**WORK TO BE COMPLETED**:
Every record has to be written out exactly, with no line missing.

**GIVEN RECORDS**:
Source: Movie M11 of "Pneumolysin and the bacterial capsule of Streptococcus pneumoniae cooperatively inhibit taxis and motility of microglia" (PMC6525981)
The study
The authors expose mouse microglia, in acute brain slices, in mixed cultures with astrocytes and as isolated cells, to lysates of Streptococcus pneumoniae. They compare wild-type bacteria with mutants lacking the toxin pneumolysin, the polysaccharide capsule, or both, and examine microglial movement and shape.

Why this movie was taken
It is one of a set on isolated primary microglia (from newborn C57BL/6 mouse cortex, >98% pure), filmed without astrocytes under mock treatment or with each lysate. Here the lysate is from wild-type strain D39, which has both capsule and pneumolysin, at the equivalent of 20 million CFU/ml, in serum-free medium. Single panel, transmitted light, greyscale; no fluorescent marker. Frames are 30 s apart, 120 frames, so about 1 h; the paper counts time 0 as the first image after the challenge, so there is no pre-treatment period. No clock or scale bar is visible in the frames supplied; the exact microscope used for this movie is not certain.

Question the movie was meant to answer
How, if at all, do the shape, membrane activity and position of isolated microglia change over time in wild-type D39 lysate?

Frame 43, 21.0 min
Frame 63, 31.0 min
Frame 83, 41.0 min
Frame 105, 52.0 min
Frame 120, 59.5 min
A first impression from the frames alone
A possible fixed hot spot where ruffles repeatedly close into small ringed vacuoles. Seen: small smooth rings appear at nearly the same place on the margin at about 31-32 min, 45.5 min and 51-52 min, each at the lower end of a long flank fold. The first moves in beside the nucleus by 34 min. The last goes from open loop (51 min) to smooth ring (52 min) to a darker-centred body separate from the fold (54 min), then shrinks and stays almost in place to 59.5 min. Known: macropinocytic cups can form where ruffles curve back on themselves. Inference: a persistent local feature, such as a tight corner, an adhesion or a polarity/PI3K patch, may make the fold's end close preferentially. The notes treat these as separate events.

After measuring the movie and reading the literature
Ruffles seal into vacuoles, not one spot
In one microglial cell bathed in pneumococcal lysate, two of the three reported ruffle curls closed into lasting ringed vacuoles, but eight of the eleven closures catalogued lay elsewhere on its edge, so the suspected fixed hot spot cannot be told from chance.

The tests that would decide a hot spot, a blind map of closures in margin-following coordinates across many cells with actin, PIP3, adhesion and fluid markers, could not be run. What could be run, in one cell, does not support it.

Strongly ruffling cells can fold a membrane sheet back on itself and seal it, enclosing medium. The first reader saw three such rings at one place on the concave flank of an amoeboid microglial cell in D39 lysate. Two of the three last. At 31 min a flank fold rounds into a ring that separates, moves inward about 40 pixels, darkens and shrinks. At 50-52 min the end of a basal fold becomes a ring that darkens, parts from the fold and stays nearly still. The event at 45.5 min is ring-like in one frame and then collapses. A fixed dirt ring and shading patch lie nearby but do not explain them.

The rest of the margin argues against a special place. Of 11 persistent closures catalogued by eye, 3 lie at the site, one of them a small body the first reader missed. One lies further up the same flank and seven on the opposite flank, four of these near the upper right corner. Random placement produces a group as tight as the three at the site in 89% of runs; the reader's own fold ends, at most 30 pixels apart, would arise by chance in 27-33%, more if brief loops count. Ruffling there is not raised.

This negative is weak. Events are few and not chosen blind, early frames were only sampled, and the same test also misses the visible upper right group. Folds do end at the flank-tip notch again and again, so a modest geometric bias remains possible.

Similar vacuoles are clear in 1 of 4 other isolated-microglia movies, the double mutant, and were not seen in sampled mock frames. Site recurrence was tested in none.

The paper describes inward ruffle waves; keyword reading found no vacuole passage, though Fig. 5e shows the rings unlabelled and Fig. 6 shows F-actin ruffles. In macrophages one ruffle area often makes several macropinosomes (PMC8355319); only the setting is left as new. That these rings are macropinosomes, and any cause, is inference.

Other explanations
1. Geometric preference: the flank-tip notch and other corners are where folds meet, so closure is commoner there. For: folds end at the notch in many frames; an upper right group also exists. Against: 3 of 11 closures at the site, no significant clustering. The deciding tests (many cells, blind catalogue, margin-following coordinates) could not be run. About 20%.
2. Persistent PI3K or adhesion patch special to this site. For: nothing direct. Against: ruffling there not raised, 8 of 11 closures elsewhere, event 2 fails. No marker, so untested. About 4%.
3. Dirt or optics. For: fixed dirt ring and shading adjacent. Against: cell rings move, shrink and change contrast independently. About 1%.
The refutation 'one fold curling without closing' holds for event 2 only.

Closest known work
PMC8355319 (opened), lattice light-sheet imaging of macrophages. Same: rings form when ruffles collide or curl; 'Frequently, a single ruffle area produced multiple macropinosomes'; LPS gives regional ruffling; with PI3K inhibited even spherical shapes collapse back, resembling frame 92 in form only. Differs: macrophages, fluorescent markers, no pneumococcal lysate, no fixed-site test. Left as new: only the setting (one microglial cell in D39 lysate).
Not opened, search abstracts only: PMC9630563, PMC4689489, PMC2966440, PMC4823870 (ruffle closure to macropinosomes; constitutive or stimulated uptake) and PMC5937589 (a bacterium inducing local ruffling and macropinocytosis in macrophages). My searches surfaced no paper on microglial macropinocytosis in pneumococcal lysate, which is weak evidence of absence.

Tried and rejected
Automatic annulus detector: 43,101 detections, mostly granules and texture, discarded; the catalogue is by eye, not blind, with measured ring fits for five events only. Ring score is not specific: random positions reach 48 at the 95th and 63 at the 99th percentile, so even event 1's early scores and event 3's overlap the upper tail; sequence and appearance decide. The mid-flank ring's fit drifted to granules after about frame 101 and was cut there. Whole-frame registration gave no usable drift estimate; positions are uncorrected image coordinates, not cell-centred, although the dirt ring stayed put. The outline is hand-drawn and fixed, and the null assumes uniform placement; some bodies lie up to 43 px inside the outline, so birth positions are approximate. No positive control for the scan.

**RESULT**:
Source: Movie M11 of "Pneumolysin and the bacterial capsule of Streptococcus pneumoniae cooperatively inhibit taxis and motility of microglia" (PMC6525981)
The study
The authors expose mouse microglia, in acute brain slices, in mixed cultures with astrocytes and as isolated cells, to lysates of Streptococcus pneumoniae. They compare wild-type bacteria with mutants lacking the toxin pneumolysin, the polysaccharide capsule, or both, and examine microglial movement and shape.

Why this movie was taken
It is one of a set on isolated primary microglia (from newborn C57BL/6 mouse cortex, >98% pure), filmed without astrocytes under mock treatment or with each lysate. Here the lysate is from wild-type strain D39, which has both capsule and pneumolysin, at the equivalent of 20 million CFU/ml, in serum-free medium. Single panel, transmitted light, greyscale; no fluorescent marker. Frames are 30 s apart, 120 frames, so about 1 h; the paper counts time 0 as the first image after the challenge, so there is no pre-treatment period. No clock or scale bar is visible in the frames supplied; the exact microscope used for this movie is not certain.

Question the movie was meant to answer
How, if at all, do the shape, membrane activity and position of isolated microglia change over time in wild-type D39 lysate?

Frame 43, 21.0 min
Frame 63, 31.0 min
Frame 83, 41.0 min
Frame 105, 52.0 min
Frame 120, 59.5 min
A first impression from the frames alone
A possible fixed hot spot where ruffles repeatedly close into small ringed vacuoles. Seen: small smooth rings appear at nearly the same place on the margin at about 31-32 min, 45.5 min and 51-52 min, each at the lower end of a long flank fold. The first moves in beside the nucleus by 34 min. The last goes from open loop (51 min) to smooth ring (52 min) to a darker-centred body separate from the fold (54 min), then shrinks and stays almost in place to 59.5 min. Known: macropinocytic cups can form where ruffles curve back on themselves. Inference: a persistent local feature, such as a tight corner, an adhesion or a polarity/PI3K patch, may make the fold's end close preferentially. The notes treat these as separate events.

After measuring the movie and reading the literature
Ruffles seal into vacuoles, not one spot
In one microglial cell bathed in pneumococcal lysate, two of the three reported ruffle curls closed into lasting ringed vacuoles, but eight of the eleven closures catalogued lay elsewhere on its edge, so the suspected fixed hot spot cannot be told from chance.

The tests that would decide a hot spot, a blind map of closures in margin-following coordinates across many cells with actin, PIP3, adhesion and fluid markers, could not be run. What could be run, in one cell, does not support it.

Strongly ruffling cells can fold a membrane sheet back on itself and seal it, enclosing medium. The first reader saw three such rings at one place on the concave flank of an amoeboid microglial cell in D39 lysate. Two of the three last. At 31 min a flank fold rounds into a ring that separates, moves inward about 40 pixels, darkens and shrinks. At 50-52 min the end of a basal fold becomes a ring that darkens, parts from the fold and stays nearly still. The event at 45.5 min is ring-like in one frame and then collapses. A fixed dirt ring and shading patch lie nearby but do not explain them.

The rest of the margin argues against a special place. Of 11 persistent closures catalogued by eye, 3 lie at the site, one of them a small body the first reader missed. One lies further up the same flank and seven on the opposite flank, four of these near the upper right corner. Random placement produces a group as tight as the three at the site in 89% of runs; the reader's own fold ends, at most 30 pixels apart, would arise by chance in 27-33%, more if brief loops count. Ruffling there is not raised.

This negative is weak. Events are few and not chosen blind, early frames were only sampled, and the same test also misses the visible upper right group. Folds do end at the flank-tip notch again and again, so a modest geometric bias remains possible.

Similar vacuoles are clear in 1 of 4 other isolated-microglia movies, the double mutant, and were not seen in sampled mock frames. Site recurrence was tested in none.

The paper describes inward ruffle waves; keyword reading found no vacuole passage, though Fig. 5e shows the rings unlabelled and Fig. 6 shows F-actin ruffles. In macrophages one ruffle area often makes several macropinosomes (PMC8355319); only the setting is left as new. That these rings are macropinosomes, and any cause, is inference.

Other explanations
1. Geometric preference: the flank-tip notch and other corners are where folds meet, so closure is commoner there. For: folds end at the notch in many frames; an upper right group also exists. Against: 3 of 11 closures at the site, no significant clustering. The deciding tests (many cells, blind catalogue, margin-following coordinates) could not be run. About 20%.
2. Persistent PI3K or adhesion patch special to this site. For: nothing direct. Against: ruffling there not raised, 8 of 11 closures elsewhere, event 2 fails. No marker, so untested. About 4%.
3. Dirt or optics. For: fixed dirt ring and shading adjacent. Against: cell rings move, shrink and change contrast independently. About 1%.
The refutation 'one fold curling without closing' holds for event 2 only.

Closest known work
PMC8355319 (opened), lattice light-sheet imaging of macrophages. Same: rings form when ruffles collide or curl; 'Frequently, a single ruffle area produced multiple macropinosomes'; LPS gives regional ruffling; with PI3K inhibited even spherical shapes collapse back, resembling frame 92 in form only. Differs: macrophages, fluorescent markers, no pneumococcal lysate, no fixed-site test. Left as new: only the setting (one microglial cell in D39 lysate).
Not opened, search abstracts only: PMC9630563, PMC4689489, PMC2966440, PMC4823870 (ruffle closure to macropinosomes; constitutive or stimulated uptake) and PMC5937589 (a bacterium inducing local ruffling and macropinocytosis in macrophages). My searches surfaced no paper on microglial macropinocytosis in pneumococcal lysate, which is weak evidence of absence.

Tried and rejected
Automatic annulus detector: 43,101 detections, mostly granules and texture, discarded; the catalogue is by eye, not blind, with measured ring fits for five events only. Ring score is not specific: random positions reach 48 at the 95th and 63 at the 99th percentile, so even event 1's early scores and event 3's overlap the upper tail; sequence and appearance decide. The mid-flank ring's fit drifted to granules after about frame 101 and was cut there. Whole-frame registration gave no usable drift estimate; positions are uncorrected image coordinates, not cell-centred, although the dirt ring stayed put. The outline is hand-drawn and fixed, and the null assumes uniform placement; some bodies lie up to 43 px inside the outline, so birth positions are approximate. No positive control for the scan.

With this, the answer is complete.